◆ The task
Everything in the listing should be set down exactly, apart from the pictures.

* * * *

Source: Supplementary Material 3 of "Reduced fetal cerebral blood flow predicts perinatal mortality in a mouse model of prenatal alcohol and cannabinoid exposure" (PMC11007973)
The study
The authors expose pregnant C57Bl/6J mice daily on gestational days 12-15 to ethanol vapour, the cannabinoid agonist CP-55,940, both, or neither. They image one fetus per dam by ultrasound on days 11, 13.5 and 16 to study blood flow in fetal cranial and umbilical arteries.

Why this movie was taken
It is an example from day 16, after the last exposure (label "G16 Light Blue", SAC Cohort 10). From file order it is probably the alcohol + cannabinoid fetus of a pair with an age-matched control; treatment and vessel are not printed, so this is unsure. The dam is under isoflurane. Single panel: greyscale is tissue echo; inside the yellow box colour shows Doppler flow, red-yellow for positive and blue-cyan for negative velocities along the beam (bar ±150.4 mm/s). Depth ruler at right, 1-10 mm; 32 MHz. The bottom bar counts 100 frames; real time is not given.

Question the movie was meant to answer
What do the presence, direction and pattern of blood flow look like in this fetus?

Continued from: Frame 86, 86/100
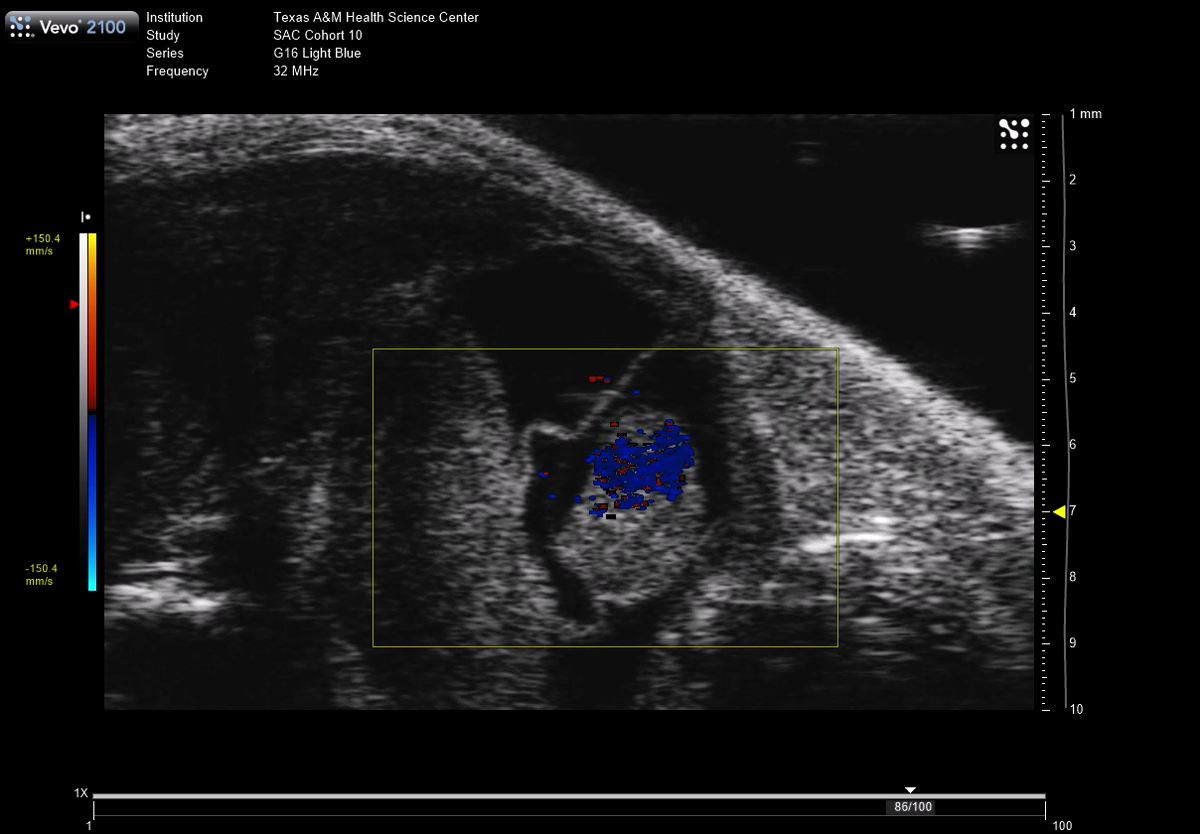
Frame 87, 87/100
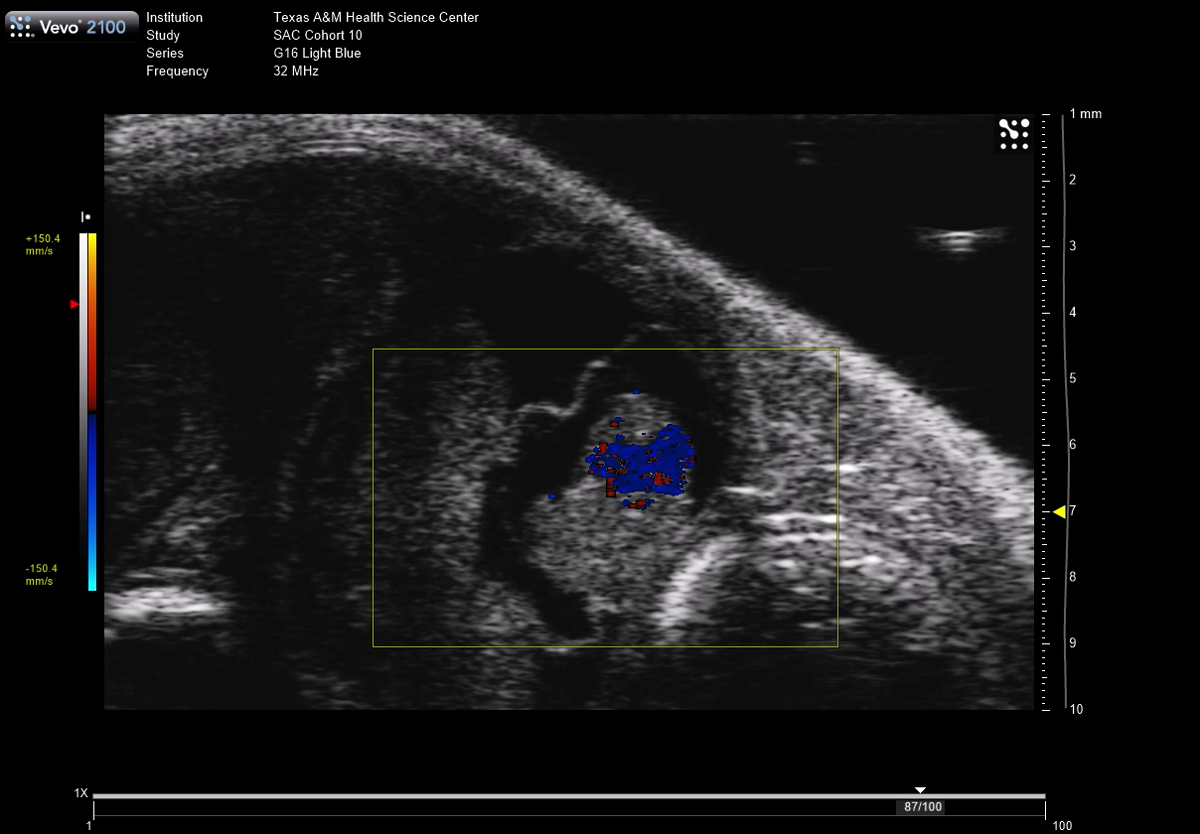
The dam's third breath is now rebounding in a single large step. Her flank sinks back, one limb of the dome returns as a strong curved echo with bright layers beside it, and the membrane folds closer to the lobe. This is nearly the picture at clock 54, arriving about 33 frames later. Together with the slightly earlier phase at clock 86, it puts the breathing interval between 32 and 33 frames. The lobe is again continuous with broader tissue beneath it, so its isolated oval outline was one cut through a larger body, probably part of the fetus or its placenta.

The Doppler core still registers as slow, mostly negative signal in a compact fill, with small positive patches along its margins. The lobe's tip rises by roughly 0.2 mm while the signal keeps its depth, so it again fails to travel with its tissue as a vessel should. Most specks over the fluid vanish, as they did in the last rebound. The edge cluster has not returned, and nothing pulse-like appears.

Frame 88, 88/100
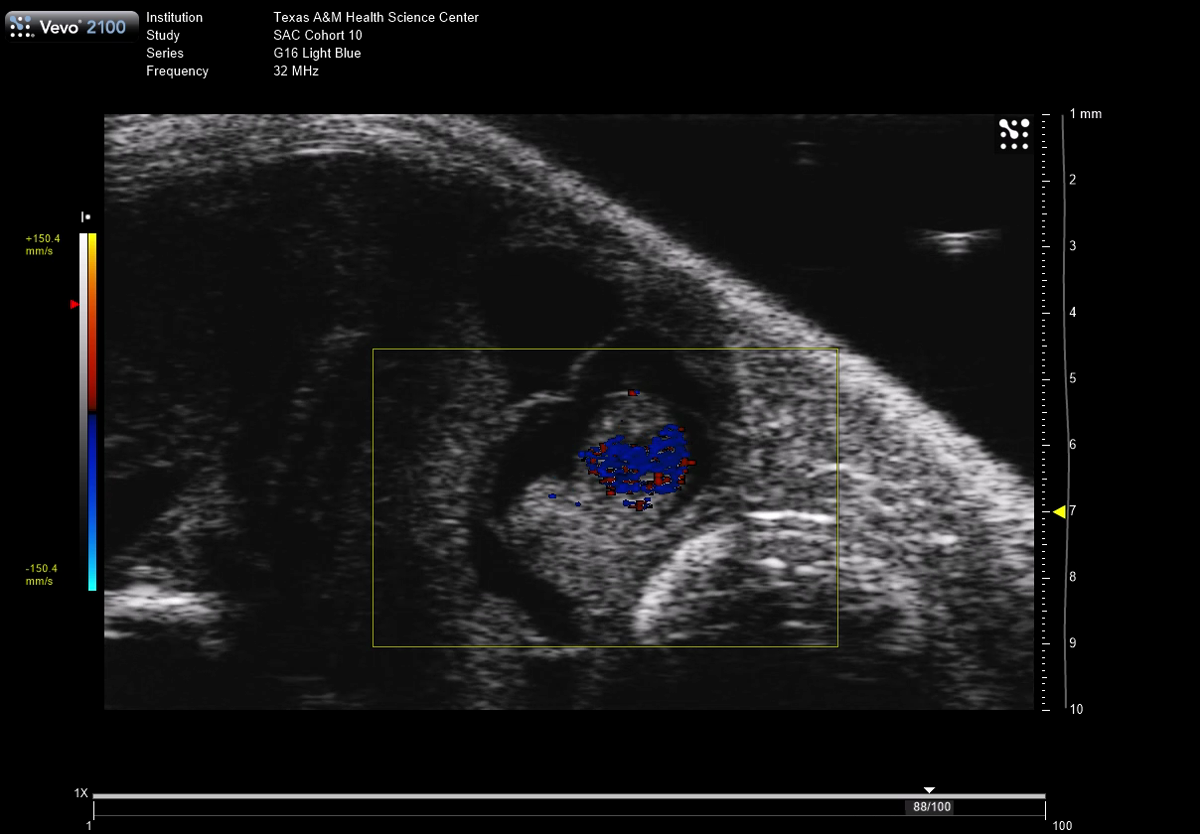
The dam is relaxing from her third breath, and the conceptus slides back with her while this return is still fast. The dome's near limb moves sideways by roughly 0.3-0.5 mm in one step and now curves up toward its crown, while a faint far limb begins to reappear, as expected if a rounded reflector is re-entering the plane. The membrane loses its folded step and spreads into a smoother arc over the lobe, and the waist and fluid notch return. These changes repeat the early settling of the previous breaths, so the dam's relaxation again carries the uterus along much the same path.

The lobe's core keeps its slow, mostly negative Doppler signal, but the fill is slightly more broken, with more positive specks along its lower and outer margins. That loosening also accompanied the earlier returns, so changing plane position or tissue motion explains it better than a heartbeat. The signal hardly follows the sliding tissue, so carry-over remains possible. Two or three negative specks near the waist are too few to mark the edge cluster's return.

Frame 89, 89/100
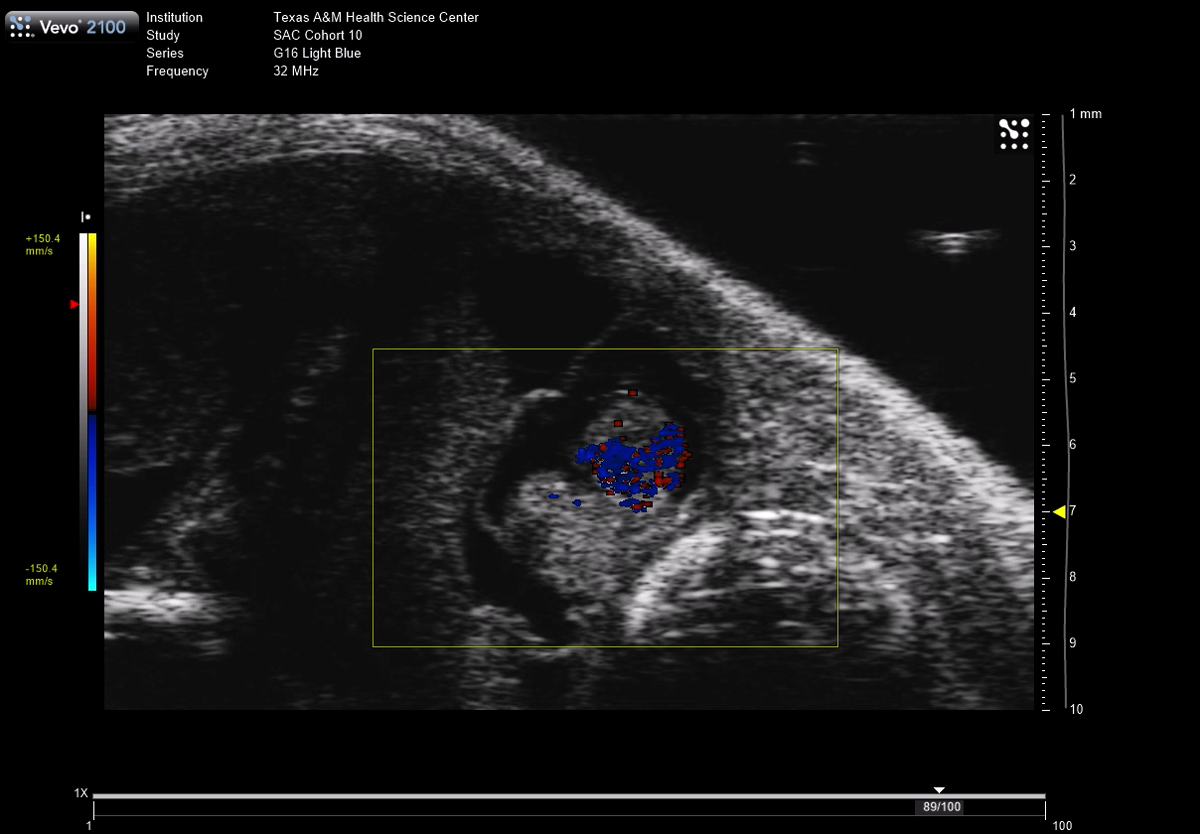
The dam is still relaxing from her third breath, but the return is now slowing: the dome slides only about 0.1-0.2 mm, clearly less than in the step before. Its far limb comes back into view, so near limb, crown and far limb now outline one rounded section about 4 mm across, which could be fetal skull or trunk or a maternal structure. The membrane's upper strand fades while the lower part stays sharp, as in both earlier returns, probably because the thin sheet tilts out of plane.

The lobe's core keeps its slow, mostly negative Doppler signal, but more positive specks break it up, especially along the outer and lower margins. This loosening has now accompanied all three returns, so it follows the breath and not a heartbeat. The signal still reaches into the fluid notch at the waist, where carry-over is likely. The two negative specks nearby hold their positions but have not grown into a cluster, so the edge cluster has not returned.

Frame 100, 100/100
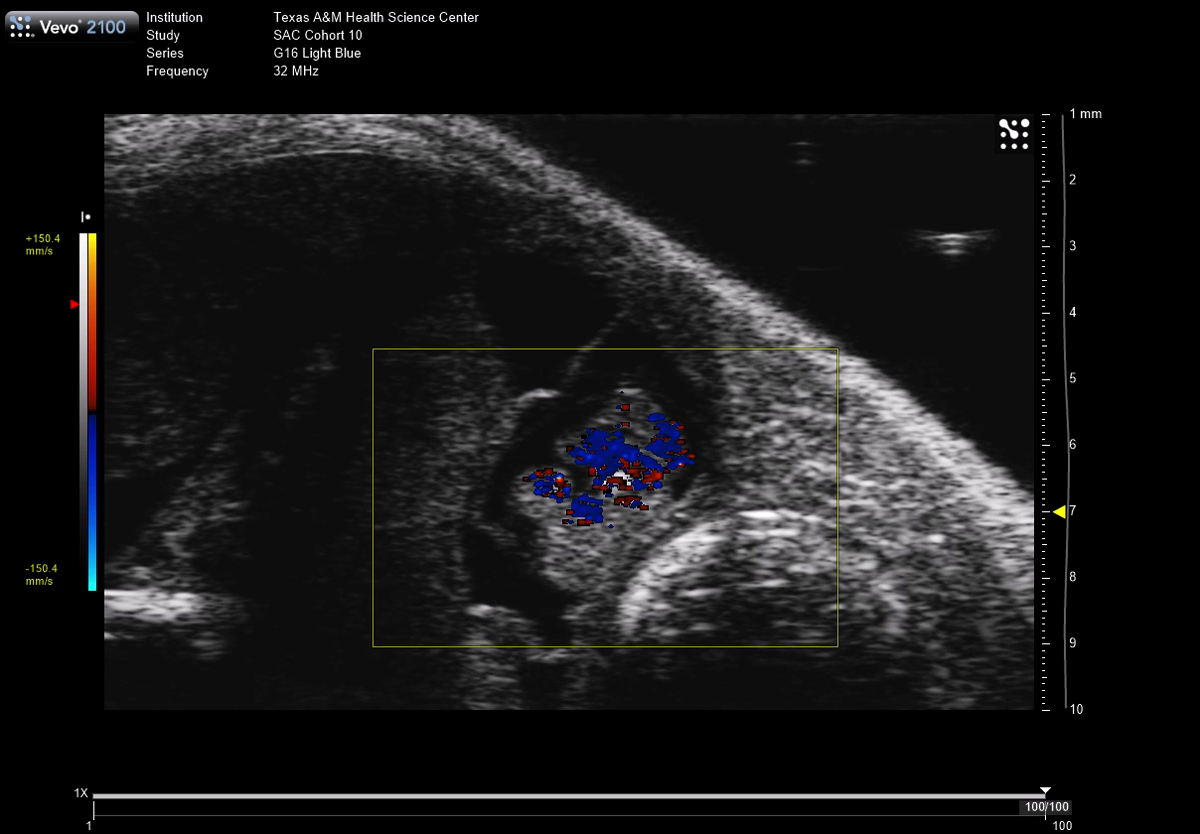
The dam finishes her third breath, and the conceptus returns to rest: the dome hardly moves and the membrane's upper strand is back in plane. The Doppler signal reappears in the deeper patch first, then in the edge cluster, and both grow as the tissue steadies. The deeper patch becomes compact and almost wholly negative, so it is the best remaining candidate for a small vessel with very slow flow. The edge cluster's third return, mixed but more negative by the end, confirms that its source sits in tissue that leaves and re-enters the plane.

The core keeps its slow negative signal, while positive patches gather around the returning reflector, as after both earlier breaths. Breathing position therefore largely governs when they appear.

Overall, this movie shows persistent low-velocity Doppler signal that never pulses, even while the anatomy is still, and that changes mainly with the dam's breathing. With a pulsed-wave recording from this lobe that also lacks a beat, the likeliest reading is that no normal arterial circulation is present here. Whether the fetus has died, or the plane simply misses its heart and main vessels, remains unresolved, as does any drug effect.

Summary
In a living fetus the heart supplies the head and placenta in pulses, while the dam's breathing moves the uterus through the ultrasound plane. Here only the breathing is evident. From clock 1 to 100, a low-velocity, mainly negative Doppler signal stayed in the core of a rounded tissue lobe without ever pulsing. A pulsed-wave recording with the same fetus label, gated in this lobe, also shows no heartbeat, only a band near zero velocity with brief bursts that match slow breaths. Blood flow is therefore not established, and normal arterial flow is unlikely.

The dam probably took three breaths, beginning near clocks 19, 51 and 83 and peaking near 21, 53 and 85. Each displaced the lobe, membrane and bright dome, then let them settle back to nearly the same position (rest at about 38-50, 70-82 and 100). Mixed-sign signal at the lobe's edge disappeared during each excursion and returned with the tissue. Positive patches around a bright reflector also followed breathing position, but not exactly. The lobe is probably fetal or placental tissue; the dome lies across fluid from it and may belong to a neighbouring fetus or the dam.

* * * *

◆ Answer space
Source: Supplementary Material 3 of "Reduced fetal cerebral blood flow predicts perinatal mortality in a mouse model of prenatal alcohol and cannabinoid exposure" (PMC11007973)
The study
The authors expose pregnant C57Bl/6J mice daily on gestational days 12-15 to ethanol vapour, the cannabinoid agonist CP-55,940, both, or neither. They image one fetus per dam by ultrasound on days 11, 13.5 and 16 to study blood flow in fetal cranial and umbilical arteries.

Why this movie was taken
It is an example from day 16, after the last exposure (label "G16 Light Blue", SAC Cohort 10). From file order it is probably the alcohol + cannabinoid fetus of a pair with an age-matched control; treatment and vessel are not printed, so this is unsure. The dam is under isoflurane. Single panel: greyscale is tissue echo; inside the yellow box colour shows Doppler flow, red-yellow for positive and blue-cyan for negative velocities along the beam (bar ±150.4 mm/s). Depth ruler at right, 1-10 mm; 32 MHz. The bottom bar counts 100 frames; real time is not given.

Question the movie was meant to answer
What do the presence, direction and pattern of blood flow look like in this fetus?

Continued from: Frame 86, 86/100
Frame 87, 87/100
The dam's third breath is now rebounding in a single large step. Her flank sinks back, one limb of the dome returns as a strong curved echo with bright layers beside it, and the membrane folds closer to the lobe. This is nearly the picture at clock 54, arriving about 33 frames later. Together with the slightly earlier phase at clock 86, it puts the breathing interval between 32 and 33 frames. The lobe is again continuous with broader tissue beneath it, so its isolated oval outline was one cut through a larger body, probably part of the fetus or its placenta.

The Doppler core still registers as slow, mostly negative signal in a compact fill, with small positive patches along its margins. The lobe's tip rises by roughly 0.2 mm while the signal keeps its depth, so it again fails to travel with its tissue as a vessel should. Most specks over the fluid vanish, as they did in the last rebound. The edge cluster has not returned, and nothing pulse-like appears.

Frame 88, 88/100
The dam is relaxing from her third breath, and the conceptus slides back with her while this return is still fast. The dome's near limb moves sideways by roughly 0.3-0.5 mm in one step and now curves up toward its crown, while a faint far limb begins to reappear, as expected if a rounded reflector is re-entering the plane. The membrane loses its folded step and spreads into a smoother arc over the lobe, and the waist and fluid notch return. These changes repeat the early settling of the previous breaths, so the dam's relaxation again carries the uterus along much the same path.

The lobe's core keeps its slow, mostly negative Doppler signal, but the fill is slightly more broken, with more positive specks along its lower and outer margins. That loosening also accompanied the earlier returns, so changing plane position or tissue motion explains it better than a heartbeat. The signal hardly follows the sliding tissue, so carry-over remains possible. Two or three negative specks near the waist are too few to mark the edge cluster's return.

Frame 89, 89/100
The dam is still relaxing from her third breath, but the return is now slowing: the dome slides only about 0.1-0.2 mm, clearly less than in the step before. Its far limb comes back into view, so near limb, crown and far limb now outline one rounded section about 4 mm across, which could be fetal skull or trunk or a maternal structure. The membrane's upper strand fades while the lower part stays sharp, as in both earlier returns, probably because the thin sheet tilts out of plane.

The lobe's core keeps its slow, mostly negative Doppler signal, but more positive specks break it up, especially along the outer and lower margins. This loosening has now accompanied all three returns, so it follows the breath and not a heartbeat. The signal still reaches into the fluid notch at the waist, where carry-over is likely. The two negative specks nearby hold their positions but have not grown into a cluster, so the edge cluster has not returned.

Frame 100, 100/100
The dam finishes her third breath, and the conceptus returns to rest: the dome hardly moves and the membrane's upper strand is back in plane. The Doppler signal reappears in the deeper patch first, then in the edge cluster, and both grow as the tissue steadies. The deeper patch becomes compact and almost wholly negative, so it is the best remaining candidate for a small vessel with very slow flow. The edge cluster's third return, mixed but more negative by the end, confirms that its source sits in tissue that leaves and re-enters the plane.

The core keeps its slow negative signal, while positive patches gather around the returning reflector, as after both earlier breaths. Breathing position therefore largely governs when they appear.

Overall, this movie shows persistent low-velocity Doppler signal that never pulses, even while the anatomy is still, and that changes mainly with the dam's breathing. With a pulsed-wave recording from this lobe that also lacks a beat, the likeliest reading is that no normal arterial circulation is present here. Whether the fetus has died, or the plane simply misses its heart and main vessels, remains unresolved, as does any drug effect.

Summary
In a living fetus the heart supplies the head and placenta in pulses, while the dam's breathing moves the uterus through the ultrasound plane. Here only the breathing is evident. From clock 1 to 100, a low-velocity, mainly negative Doppler signal stayed in the core of a rounded tissue lobe without ever pulsing. A pulsed-wave recording with the same fetus label, gated in this lobe, also shows no heartbeat, only a band near zero velocity with brief bursts that match slow breaths. Blood flow is therefore not established, and normal arterial flow is unlikely.

The dam probably took three breaths, beginning near clocks 19, 51 and 83 and peaking near 21, 53 and 85. Each displaced the lobe, membrane and bright dome, then let them settle back to nearly the same position (rest at about 38-50, 70-82 and 100). Mixed-sign signal at the lobe's edge disappeared during each excursion and returned with the tissue. Positive patches around a bright reflector also followed breathing position, but not exactly. The lobe is probably fetal or placental tissue; the dome lies across fluid from it and may belong to a neighbouring fetus or the dam.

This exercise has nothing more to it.